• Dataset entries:
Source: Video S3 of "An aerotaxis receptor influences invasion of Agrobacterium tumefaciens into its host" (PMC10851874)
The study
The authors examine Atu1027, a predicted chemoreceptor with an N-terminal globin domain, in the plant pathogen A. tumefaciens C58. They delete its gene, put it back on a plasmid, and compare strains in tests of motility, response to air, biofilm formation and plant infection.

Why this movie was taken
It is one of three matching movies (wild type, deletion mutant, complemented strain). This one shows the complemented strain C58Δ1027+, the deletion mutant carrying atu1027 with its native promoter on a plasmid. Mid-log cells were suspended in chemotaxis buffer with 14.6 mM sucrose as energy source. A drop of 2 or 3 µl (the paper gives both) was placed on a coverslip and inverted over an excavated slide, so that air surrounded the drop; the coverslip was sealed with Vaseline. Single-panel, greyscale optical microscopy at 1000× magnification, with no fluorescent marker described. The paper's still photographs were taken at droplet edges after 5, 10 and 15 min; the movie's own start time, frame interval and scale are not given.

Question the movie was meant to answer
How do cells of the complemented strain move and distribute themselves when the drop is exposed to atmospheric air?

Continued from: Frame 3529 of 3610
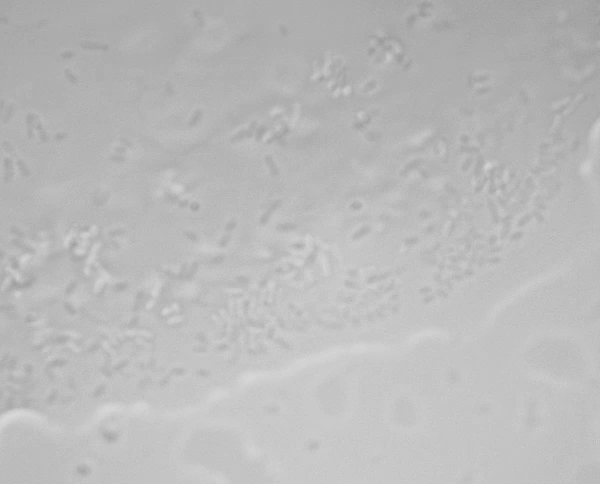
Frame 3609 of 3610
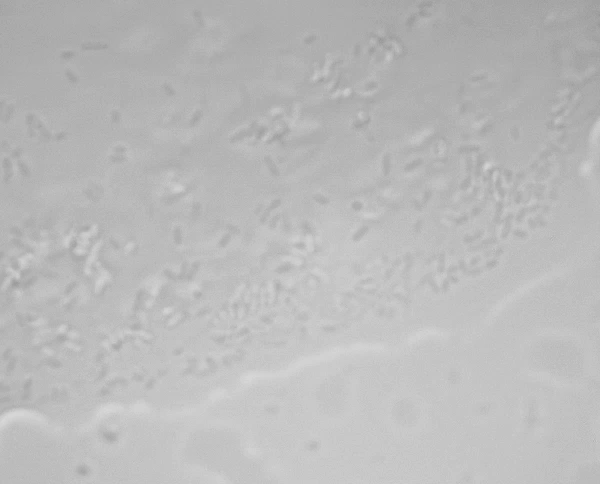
The rim swimmers end as they began: concentrated just inside an outer limit that holds while its occupants turn over. The compact middle group opens into a line, then into loose scattered cells that fill much of the gap to the far patch, which itself repacks densely. Cells nearer the margin than the inland rank thin out, but the rank keeps its side-by-side core, so a few attached rods probably anchor it while its added depth was passing traffic.

The small fixed group sheds neighbours and leaves a few rods in place, again favouring brief contacts around an attached core. One of the two round inland bodies has not moved. The other, beside a fixed clump, becomes rod-shaped at the same spot near the end and then dims, as a cell that had stood on one pole and tipped over would; replacement by another cell is possible. The long rod ends with close parallel neighbours; division is not evident.

Across the movie, complemented cells stay mobile and crowded near air without net advance or retreat. Oxygen preference and confinement in thin liquid remain inseparable here, and how the band first formed was not recorded.

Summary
Agrobacterium cells probably swim with flagella biased by chemoreceptor signalling, while respiration and air entry at the rim could create an oxygen gradient; sucrose fuels both. No frame interval is given, so times are frame numbers; each image is held for about 13 file frames, leaving some 277 distinct views. At frame 1 the complemented cells were already crowded just inside the probable drop margin, behind a nearly empty strip. By frame 337 stationary cells were distinct from relocating ones, and the crowd had spread into an uneven band. From frame 609 to 3609 the band stayed near steady state: cells formed chains, knots and patches that dissolved, while its outer limit moved by only a small fraction of a cell length. Brief ring-like knots appeared, for example around frames 1209–1337. Side-by-side rods were present in one patch by about 1070; from about 1700 an inland rank there persisted to the end, becoming irregular and partly shifting around 2350–2500. Interior clumps kept their places without clear growth, although some slowly rearranged internally, and most followed contacts proved temporary. Local swimming, collisions and a few attached cells probably shaped the traffic, though flow may contribute.

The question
Partly answered. Many complemented cells keep relocating, while others stay attached, and the population remains concentrated in a band near the air interface, just short of the margin. Frame 1 shows the crowding already present; frames 337–609 show turnover; frames 1209, 1937, 2665 and 3609 show different local arrangements behind nearly the same outer limit. There is no net advance toward air or retreat from it. The movie does not show how the band formed, measure oxygen or resolve individual paths, so attraction to oxygen cannot be separated from confinement in thin liquid. In the matching movies, sampled at nearly the same image spacing, wild-type cells also line the margin, in a thinner fringe with less turnover, whereas the mutant shows scattered groups, little turnover and no continuous band. This fits a restored response, but one drop per strain, with unequal cell density, cannot establish that Atu1027 is the cause; the complemented drop was even busier than the wild type.

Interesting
First, rods line up side by side in one patch, and a rank persists there from about frame 1700 to 3609 while loose cells turn over around it. Attached rods may template passing swimmers. The persistence is clear; anchoring is moderately likely. Tracking individual cells, labelling the polar adhesin with lectin, and using adhesin-deficient mutants would test it.

Second, cells follow a sharp, smooth outer limit, sometimes in single file (frames 609, 825, 2073, 2665). The limit is well supported; its cause is not. Its sharpness, about one cell length, and its stability while crowds come and go favour thin liquid over an oxygen level. Replacing air with nitrogen should shift an oxygen-set limit, but not one set by liquid depth. Non-flagellated mutants and passive beads would expose effects of flow and geometry.

Third, many contacts with fixed interior cells reverse: a rod held beside one around frames 1485–1675 had left by about 1700. A round body seen from 3473 turned rod-shaped at the same spot by 3585, as a cell held by one pole might when it tips over. Cells may touch before committing to attachment. Reversal is fairly certain, its role is not. Comparing residence times in wild-type, adhesin and atu1027 mutants would show what controls commitment.

• Task to complete:
Go through the lines above and copy any that contain "tumefaciens".

• Answer to the exercise:
Source: Video S3 of "An aerotaxis receptor influences invasion of Agrobacterium tumefaciens into its host" (PMC10851874)
The authors examine Atu1027, a predicted chemoreceptor with an N-terminal globin domain, in the plant pathogen A. tumefaciens C58. They delete its gene, put it back on a plasmid, and compare strains in tests of motility, response to air, biofilm formation and plant infection.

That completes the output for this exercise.